Local vs Cloud Inference
- Running DeepSeek V3/R1 locally is seen as “expensive” mainly due to memory needs (hundreds of GB) and multi‑GPU requirements for good speed.
- Some users run quantized variants on high‑RAM CPU servers (e.g., EPYC/Xeon with 256–768 GB RAM) at 7–10 tokens/s, acceptable for personal use but much slower than cloud and with limited context.
- Others argue CPU‑only is poor “bang for buck” once prompts get large; a single strong GPU with a smaller dense model (e.g., ~20–30B) often yields a better interactive experience.
- Apple Silicon and high‑HBM AMD GPUs are discussed as interesting fits for MoE and large models, but AMD’s software/driver maturity is heavily debated.

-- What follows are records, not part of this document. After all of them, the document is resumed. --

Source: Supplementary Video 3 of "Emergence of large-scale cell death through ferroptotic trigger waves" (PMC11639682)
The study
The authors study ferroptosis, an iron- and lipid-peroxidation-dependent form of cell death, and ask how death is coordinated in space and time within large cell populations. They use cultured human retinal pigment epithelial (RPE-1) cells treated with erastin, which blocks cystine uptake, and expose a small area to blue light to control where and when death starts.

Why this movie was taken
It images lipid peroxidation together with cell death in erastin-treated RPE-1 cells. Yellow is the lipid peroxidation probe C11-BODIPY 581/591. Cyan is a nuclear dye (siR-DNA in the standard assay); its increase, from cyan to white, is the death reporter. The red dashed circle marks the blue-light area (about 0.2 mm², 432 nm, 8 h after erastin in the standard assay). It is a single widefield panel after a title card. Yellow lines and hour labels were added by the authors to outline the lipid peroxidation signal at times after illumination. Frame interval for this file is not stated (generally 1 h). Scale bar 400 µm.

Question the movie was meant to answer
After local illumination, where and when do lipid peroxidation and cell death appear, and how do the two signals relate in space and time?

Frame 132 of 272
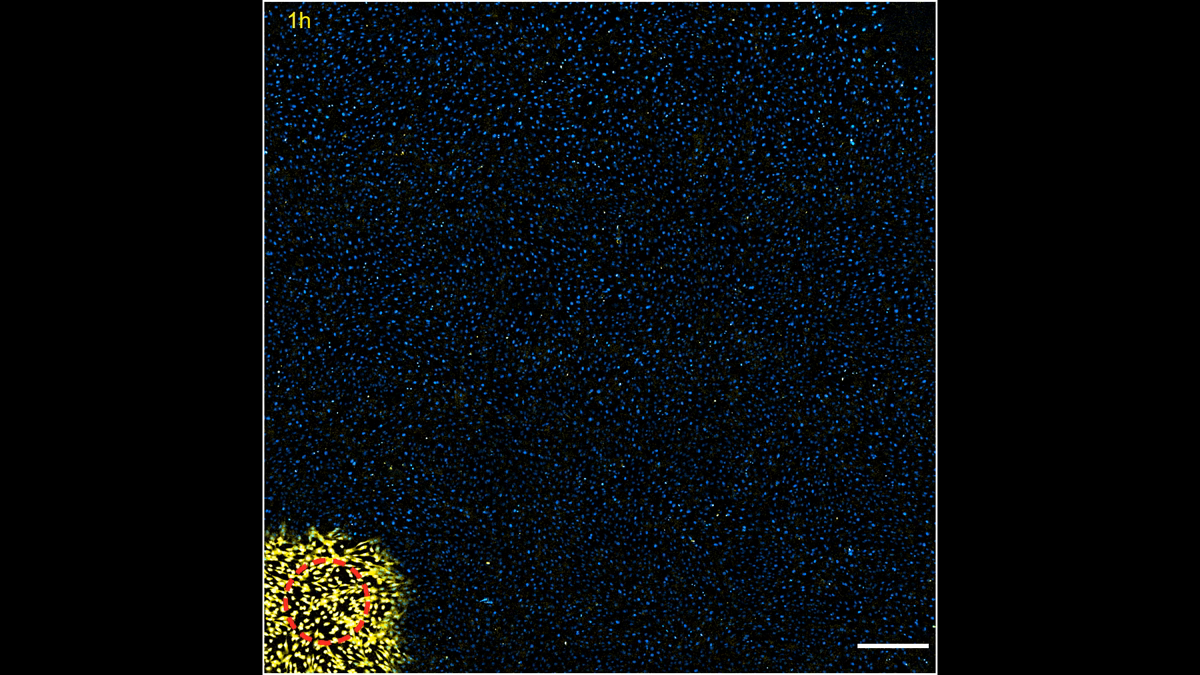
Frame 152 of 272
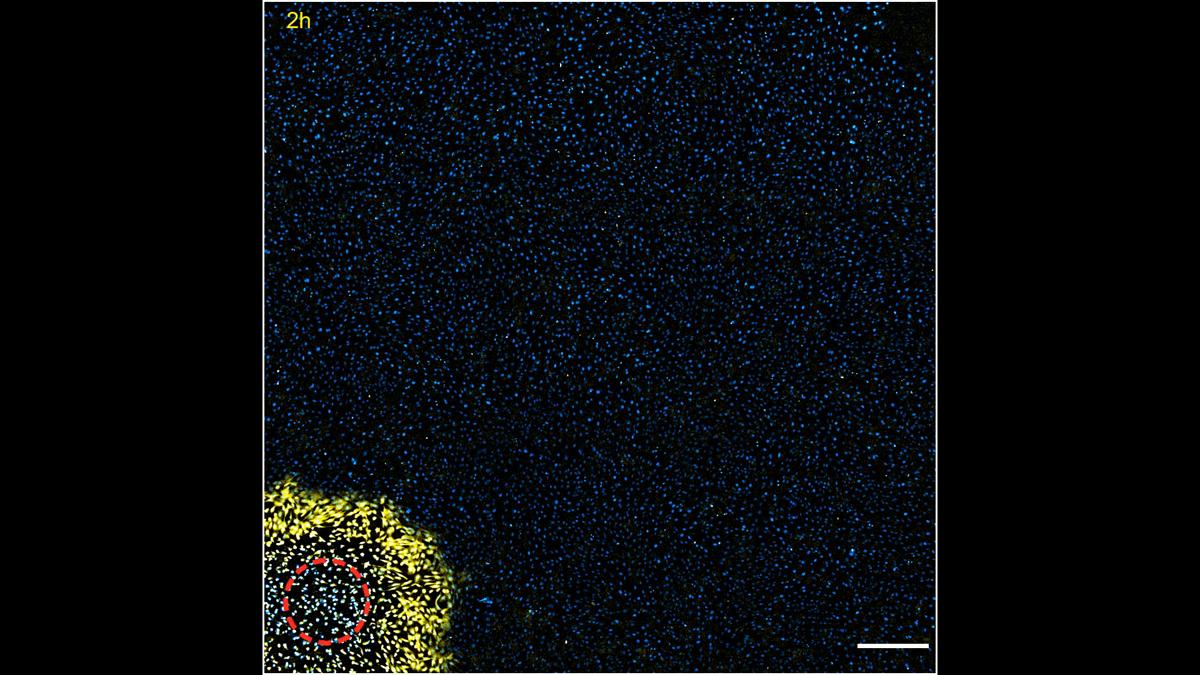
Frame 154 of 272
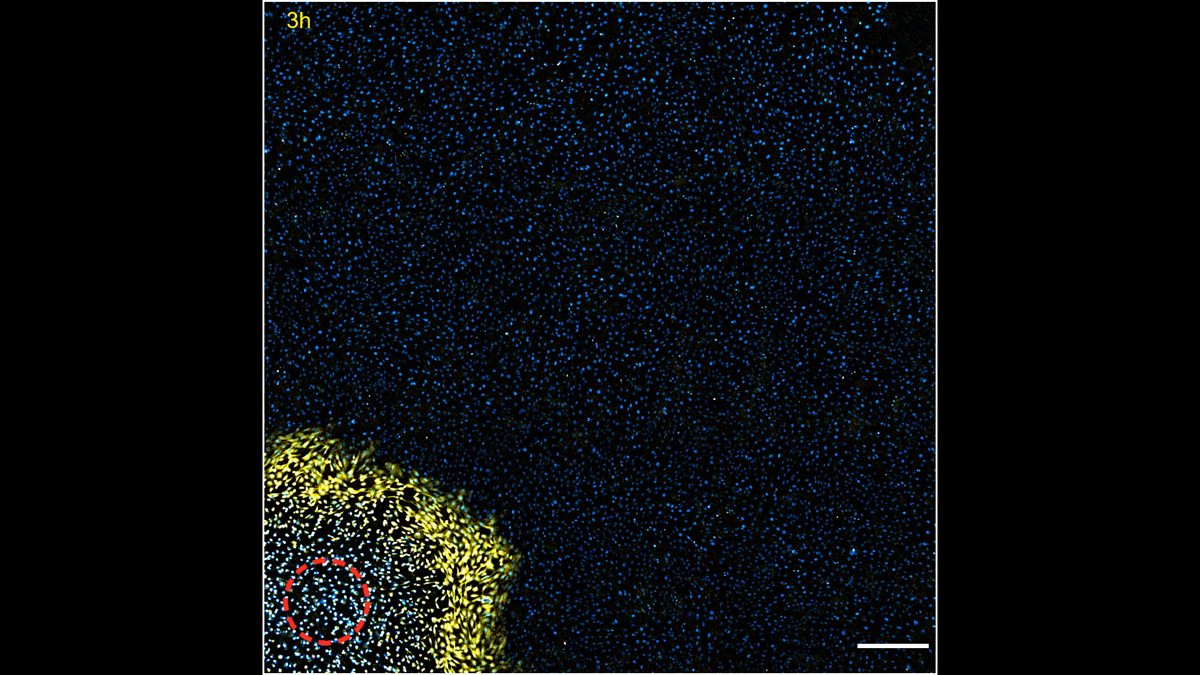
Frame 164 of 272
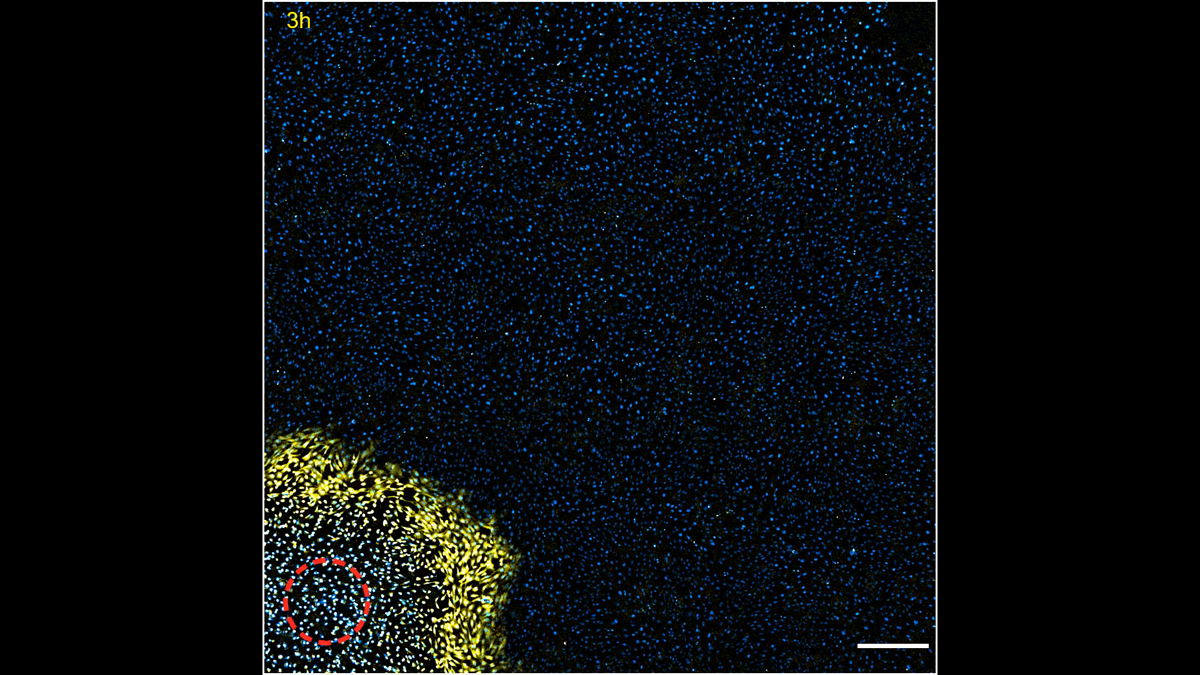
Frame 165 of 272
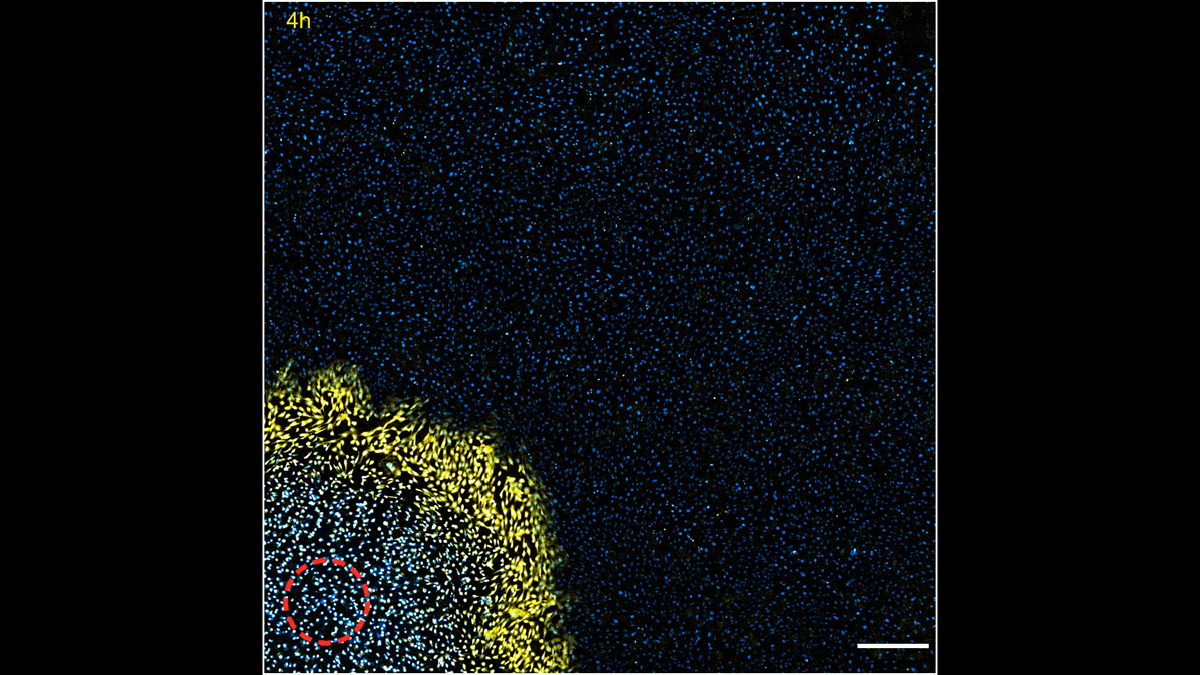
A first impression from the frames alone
The front speeds up while it is small and curved, then settles: is this a curvature effect or progressive sensitisation by erastin?. The front gains about 4 µm/min from 1 to 3 h, when its radius is about 0.4-0.9 mm. It gains about 5-6.5 µm/min from 3 to 7 h and about 6-7.5 µm/min later, when it is much flatter. Trigger waves in excitable media are expected to travel slower when strongly convex, because each oxidised cell must ignite more resting cells, and to approach a planar speed as they grow. The same acceleration could come from cells moving closer to threshold as cystine starvation lengthens. Radius and erastin time rise together here, so this single wave cannot separate them. If curvature dominates, the speed-radius slope would give an effective coupling coefficient and a critical ignition radius. If sensitisation dominates, front speed becomes a live readout of antioxidant reserve.

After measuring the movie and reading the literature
Ferroptosis death wave speeds up as it spreads
In all five long-range waves measured (five of five movies), a wave of iron-dependent cell death described in print as moving at constant speed gets faster over hours; whether because the waiting cells become easier to ignite, because the start is slow, or because of front curvature was not tested by any experiment here.

No experiment in the paper varies erastin time or starting geometry, so the cause of what follows is untested.

What is seen is that the ferroptosis wave accelerates. The file holds eleven hourly images. The outer edge of the lipid peroxidation signal gains 4.1 and 4.4 um/min between 1 and 3 h, 5.6-6.2 from 3 to 7 h, and 6.5-7.0 later. Thresholds and directions agree, and cell density does not explain it. Whether the front settles is not resolved in this movie.

The trend recurs in the ROS movie and three death-only movies, so 5 of 5 long-range waves have a positive time slope. One of these (Video 6) is weak because overlay text contaminates early frames. Beyond 1.5 mm, acceleration remains clear in 3 of 5; the 5 mm wave is flat there.

The fits do not choose one cause. 1/R beats elapsed time in 3 of 5 movies, and three fitted curvature coefficients agree near 2000 um2/min; that favours curvature, or any early slow phase that saturates. Against curvature, the ROS wave keeps 4.6-4.8 um/min while its radius more than triples, then speeds up when already flat, and its coefficient is only 471. The authors' model uses a diffusivity of 178 um2/min, which would supply about 9% of the gain in the main movie. A coefficient of 2000 would also smooth away lobes that persist, assuming modest disorder. Run radially by me, the published equations show almost no curvature slowing, whereas a chosen ramp of erastin strength gives rising speed; my absolute speeds exceed the published ones, so only the shape counts.

I therefore prefer, at about 45%, a medium that becomes easier to ignite with time. The paper shows that stronger erastin lowers glutathione and raises speed, but by dose, and glutathione is already near its floor at 10 uM. A slow ignition phase (25%) is the strongest rival; curvature, dead-cell products and imaging light remain possible. Comparing convex and concave segments cannot settle it at hourly sampling, as my positive control showed.

The source calls the speed constant. Its Fig. 1e points nevertheless bend around the straight line and the line in Fig. 1i begins after the slow phase, so the effect is visible but undescribed in the passages I read. The nearest opened paper is the source itself; a later perspective repeats constant speed. Starting identical patches at different erastin times, with unimaged control wells, would decide.

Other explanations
Ignition transient near the illuminated patch, about 25%.
- For: the slow phase is at 1-3 h in the main movie; Video 2 plateaus; the 10 uM dose wave has one slow step. A saturating rise also mimics 1/R.
- Against: Videos 4 and 7 accelerate late; my model run starts fast, not slow.

Curvature (eikonal) slowing as main cause, about 13%.
- For: 1/R is the better two-parameter fit in 3 of 5 movies, and 3 of 5 fitted coefficients agree (main 1816 +/- 252, Video 2 2140 +/- 583, Video 7 1840 +/- 301 um2/min).
- Against: Video 4 gives 471 +/- 177 and Video 6 9104 +/- 1503. The paper's model D is 178 um2/min, which supplies only 9% of the main movie's gain (2-29% across movies). Fitted critical radii exceed the 235 um patch in 4 of 5 movies (253-882 um), though strong illumination could overcome this. A coefficient of 2000 smooths lobes from about 70 to 11-32 um in one hour, against 67-72 observed (two starting hours, modest disorder assumed). The published model shows 11.1 to 11.25 um/min, almost no curvature effect.

Build-up of products from dead cells, or cumulative imaging light, about 14% together.
- For: both grow with time; conditioned medium from ferroptotic cells kills.
- Against: death-only movies also accelerate, so C11-BODIPY excitation is not required. Otherwise untested.

Density or measurement artefact, about 3%.

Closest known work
Nearest opened: PMC11639682 (source). Same waves; speed depends on erastin dose, iron and NOX. It calls speed constant; left as new is the upward drift within single waves and its comparison with radius.
PMC13503882 (Cell Res 2026 perspective, opened by search terms): repeats 'nearly constant' about 5.5 um/min; passages returned do not discuss acceleration or curvature.
Not opened, abstracts only: PMC11237086 (robust trigger-wave speed in Xenopus extracts; different system) and PMC11111553 (invasion fronts before constant speed; general analogy).
Four searches found no report of accelerating ferroptotic waves; that is a limited search.

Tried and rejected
- Local speed against local curvature on hourly contours: slopes -0.02 to -0.05 um/min per mm^-1. A positive control gives -0.01 to -0.03 with no coupling and -0.035 to -0.05 with 2000 um2/min, so the overlap is too great to decide; the first reader's convex/concave test fails at hourly sampling.
- First eikonal simulation unstable at high coupling, discarded; a second returned nothing; one fit script crashed.
- First Video 2 thresholds contaminated by overlay text; a check values used from 3 h.
- Density as cause rejected.
- My earlier statement that the curvature coefficient varies widely is narrowed: 3 of 5 movies agree near 2000, two do not. I lowered the sensitisation probability from 60% to 45% because 1/R fits better in 3 of 5.
- Repeat movies are one wave each, with dye (lipid, ROS, death) confounded with movie.

Privacy, Safety, and Propaganda Concerns
- One participant claims ChatGPT exposed private GitHub repo contents; others strongly suspect hallucination and demand evidence. Alleged behavior is described as serious if true but unverified.
- DeepSeek is reported by one user to enthusiastically support violent prompts framed in a revolutionary‑socialist context, raising concerns about state‑aligned propaganda and asymmetric safety tuning.
- Broader worry that all LLMs will be powerful political‑messaging tools, regardless of country of origin.
Economics and “Rent‑Seeking” Debate
- Some compare per‑token billing to telecom “minutes,” calling it extractive; others counter that huge capex and opex make this straightforward cost recovery, not rent‑seeking.
- General expectation that current low prices are introductory and may rise once usage is entrenched and training costs grow.